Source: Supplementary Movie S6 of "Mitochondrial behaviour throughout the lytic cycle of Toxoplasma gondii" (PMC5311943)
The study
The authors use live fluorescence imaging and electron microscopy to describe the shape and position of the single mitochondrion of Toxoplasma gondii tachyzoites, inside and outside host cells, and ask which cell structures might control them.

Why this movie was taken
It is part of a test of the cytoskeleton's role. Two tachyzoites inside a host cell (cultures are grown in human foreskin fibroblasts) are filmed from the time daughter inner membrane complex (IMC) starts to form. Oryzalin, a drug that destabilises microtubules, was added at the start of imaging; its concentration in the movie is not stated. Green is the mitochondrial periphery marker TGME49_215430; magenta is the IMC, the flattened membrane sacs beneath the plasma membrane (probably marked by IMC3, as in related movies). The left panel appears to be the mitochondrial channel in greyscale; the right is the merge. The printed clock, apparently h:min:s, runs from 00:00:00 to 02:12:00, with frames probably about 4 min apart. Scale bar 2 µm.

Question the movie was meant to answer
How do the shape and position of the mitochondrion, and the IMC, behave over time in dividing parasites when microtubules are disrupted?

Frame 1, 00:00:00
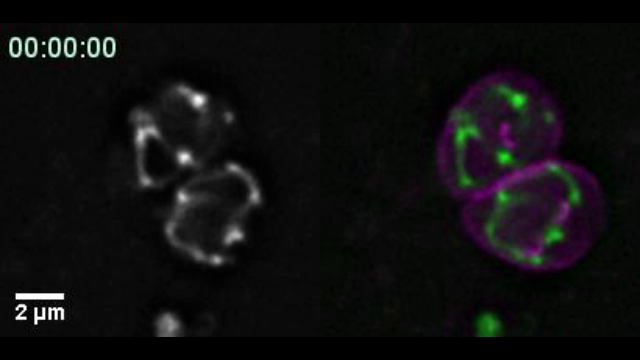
Two tachyzoites lie pressed together, probably sisters in one vacuole, each bounded by its maternal IMC. Inside each, TGME49_215430 outlines the single mitochondrion, which in intracellular parasites typically forms a lasso around the cell periphery. Tachyzoites divide by endodyogeny: two daughters are built inside the mother, each IMC cup extending from its apical end along newly polymerising subpellicular microtubules as the nucleus divides. In untreated parasites the mitochondrion branches but stays outside the daughters until late, entering as they emerge.

Oryzalin binds Toxoplasma α-tubulin and blocks polymerisation. Mature maternal subpellicular microtubules are known to resist it (PMC2758671), so the growing daughter scaffolds should be hit hardest. The test is whether IMC still assembles and takes shape without them, and whether the mitochondrion keeps its form and position. If the IMC marker is IMC3, it reports the alveolin filament network under the membrane sacs, and that protein is enriched in daughter buds (PMC5646244); membrane itself is inferred.

Budding has just begun. The upper parasite holds a short, curved daughter IMC piece near its centre, and the lower one has two short pieces close to its mitochondrion. The lower mitochondrion still makes a broad, nearly closed loop; the upper one appears as separate segments and bright knots, probably because one focal plane cuts a continuous tubule. With the drug only just added, this is essentially the starting state, although both mothers already look rather rounded.

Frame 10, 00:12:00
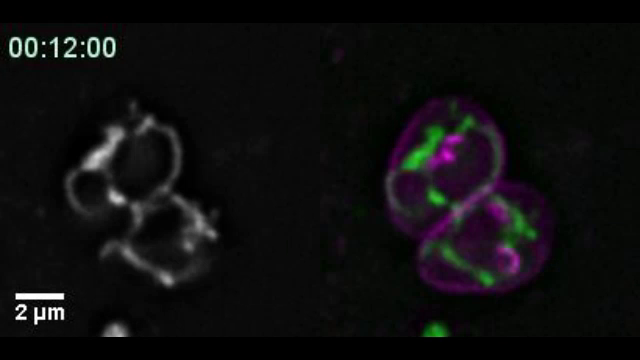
The daughter buds keep adding IMC during the first 12 minutes in oryzalin, so early IMC assembly has not stopped. In the lower parasite one of the two short pieces now curls into a small open ring about 1 µm across, which could be a normal bud cup cut across its axis, while the other remains a short patch. In the upper parasite the single curved piece has become a brighter, irregular, branched clump. This could be two neighbouring buds seen together, or sheets that are losing their shape because the microtubules beneath them cannot extend; one plane cannot separate these.

The mitochondrion remains extended and outside the buds. The upper one now traces two joined loops, the larger around a dark space that is probably the nucleus, supporting the earlier reading of a continuous tubule. The lower one shows short side projections near its buds, perhaps the branching that accompanies division. Its peripheral layout therefore survives early drug exposure, consistent with drug-resistant maternal structures holding it.

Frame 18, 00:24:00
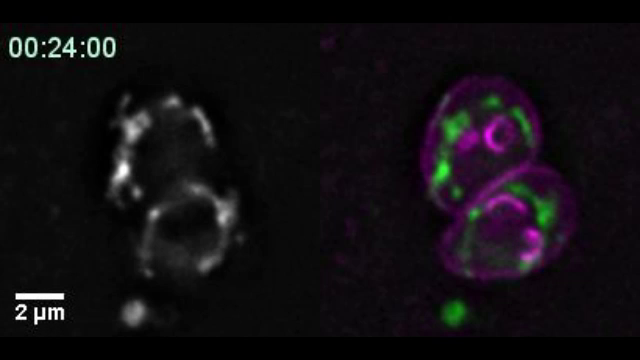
Both parasites keep extending daughter IMC in the drug, so IMC assembly continues at 24 minutes. In the upper one, the irregular clump has given way to a ring about 1 µm across and a separate patch beside it. This favours two neighbouring buds over one collapsing sheet. In the lower one, the short patch nearest its sister is now a shallow arc nearly 2 µm long, and the former ring has become an open hook. An arc could be a dome cut lengthwise, but a wide, open sheet is also what one might expect if IMC spreads without microtubules to draw it into a cone. The parasites have also shifted, so the plane through each bud may differ.

The mitochondrion still lies near the cell periphery, outside the buds. The lower one forms a rounder loop enclosing both IMC pieces; the upper one shows separate segments and thick knots on one side. Those gaps may be the plane missing the tubule, so fragmentation is unproven.

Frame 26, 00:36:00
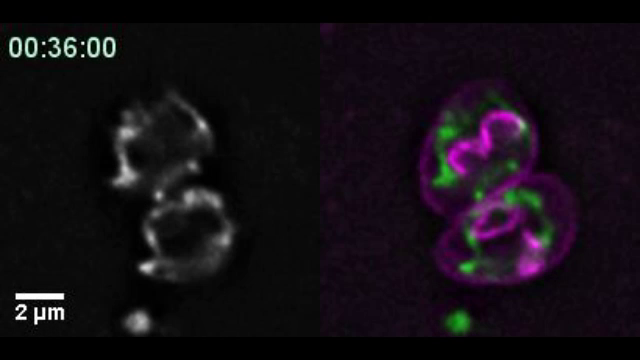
Daughter IMC keeps growing at 36 minutes in oryzalin, and it is spreading as broad curved sheets. In the upper parasite the small ring and neighbouring patch have become two arcs, each roughly 1.5 µm across, that meet at a cusp and open toward the same side. They are probably two daughter cups lying side by side, possibly over the nucleus, but the continuous outline also fits sheets that have merged. In the lower parasite the shallow arc is now a closed oval nearly 2 µm long, so the earlier open-sheet reading is weaker: a dome or cup cut at another angle explains both. Its partner is a wedge with a diffuse patch. Neither mother shows a clear pair of tapered cones, as expected if microtubules are not guiding elongation.

The mitochondrion still follows the periphery, outside the buds. The upper one now has segments along the sister-facing side that was empty before, favouring a missed focal plane over fragmentation. The lower loop stays nearly complete.

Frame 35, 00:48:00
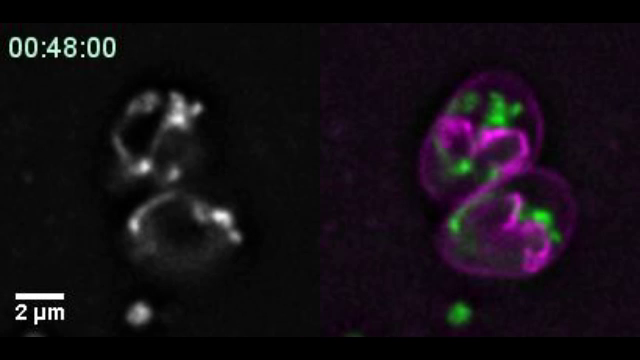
The upper parasite's two daughter buds now look separate, so the merged-sheet reading from 36 minutes is weaker. Where two arcs met at a cusp, there is now a compact cap about 1.5 µm across and, beside it, a larger oval about 2 µm long, almost closed. IMC is probably still being added, but the buds remain rounded and folded rather than tapering, as expected if daughter microtubules cannot impose a cone. In the lower parasite, the closed oval is no longer seen. A bent strip lies near the cell centre and a crumpled curl beside it, with diffuse IMC signal between. Sheets may be buckling, or the buds may have turned through the plane.

The upper mitochondrion has rearranged within the mother: its tubule loops around the smaller bud, passes between the two and gathers into knots above the larger one. It thus remains outside both. The lower tubule still follows the sister-facing periphery, but its far side is faint, perhaps out of focus.

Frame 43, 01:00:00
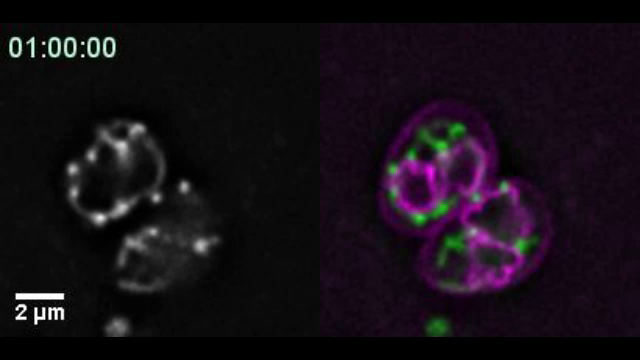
Both parasites now have two large daughter IMC profiles, so an hour of oryzalin has not stopped IMC assembly, though it seems to have denied the buds their normal elongation. In the study's untreated pair at this time, the daughters are smooth ovals lying side by side, one about 3.5 µm long and 2 µm wide. Here, in the upper parasite, the smaller cap has opened into a closed ring about 2 µm long beside a thinner-walled oval of similar length. In the lower one the strip and curl are replaced by a wide, jagged outline nearly 3 µm across, abutting the sister-facing side, and a triangular one about 2 µm across. This weakens my earlier collapse reading: those sheets were probably parts of expanding buds seen in another plane, since the parasites have shifted.

The upper mitochondrion is again extended, wrapping both buds as a thin, beaded tubule that lies mostly 0.1-0.4 µm outside the ring's IMC. The beads may be constrictions or branches seen end-on; faint links argue against complete fragmentation. The lower one shows branches and knots around its buds. Where marker and IMC overlap, close apposition is likelier than entry. Both maternal IMCs persist, and no daughter has emerged.

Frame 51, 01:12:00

++++++++

## Activity
Reproduce exactly the lines above from the line with "The authors use" to the line with "Why this movie was taken", including both, and add nothing.

## Written response
The authors use live fluorescence imaging and electron microscopy to describe the shape and position of the single mitochondrion of Toxoplasma gondii tachyzoites, inside and outside host cells, and ask which cell structures might control them.

Why this movie was taken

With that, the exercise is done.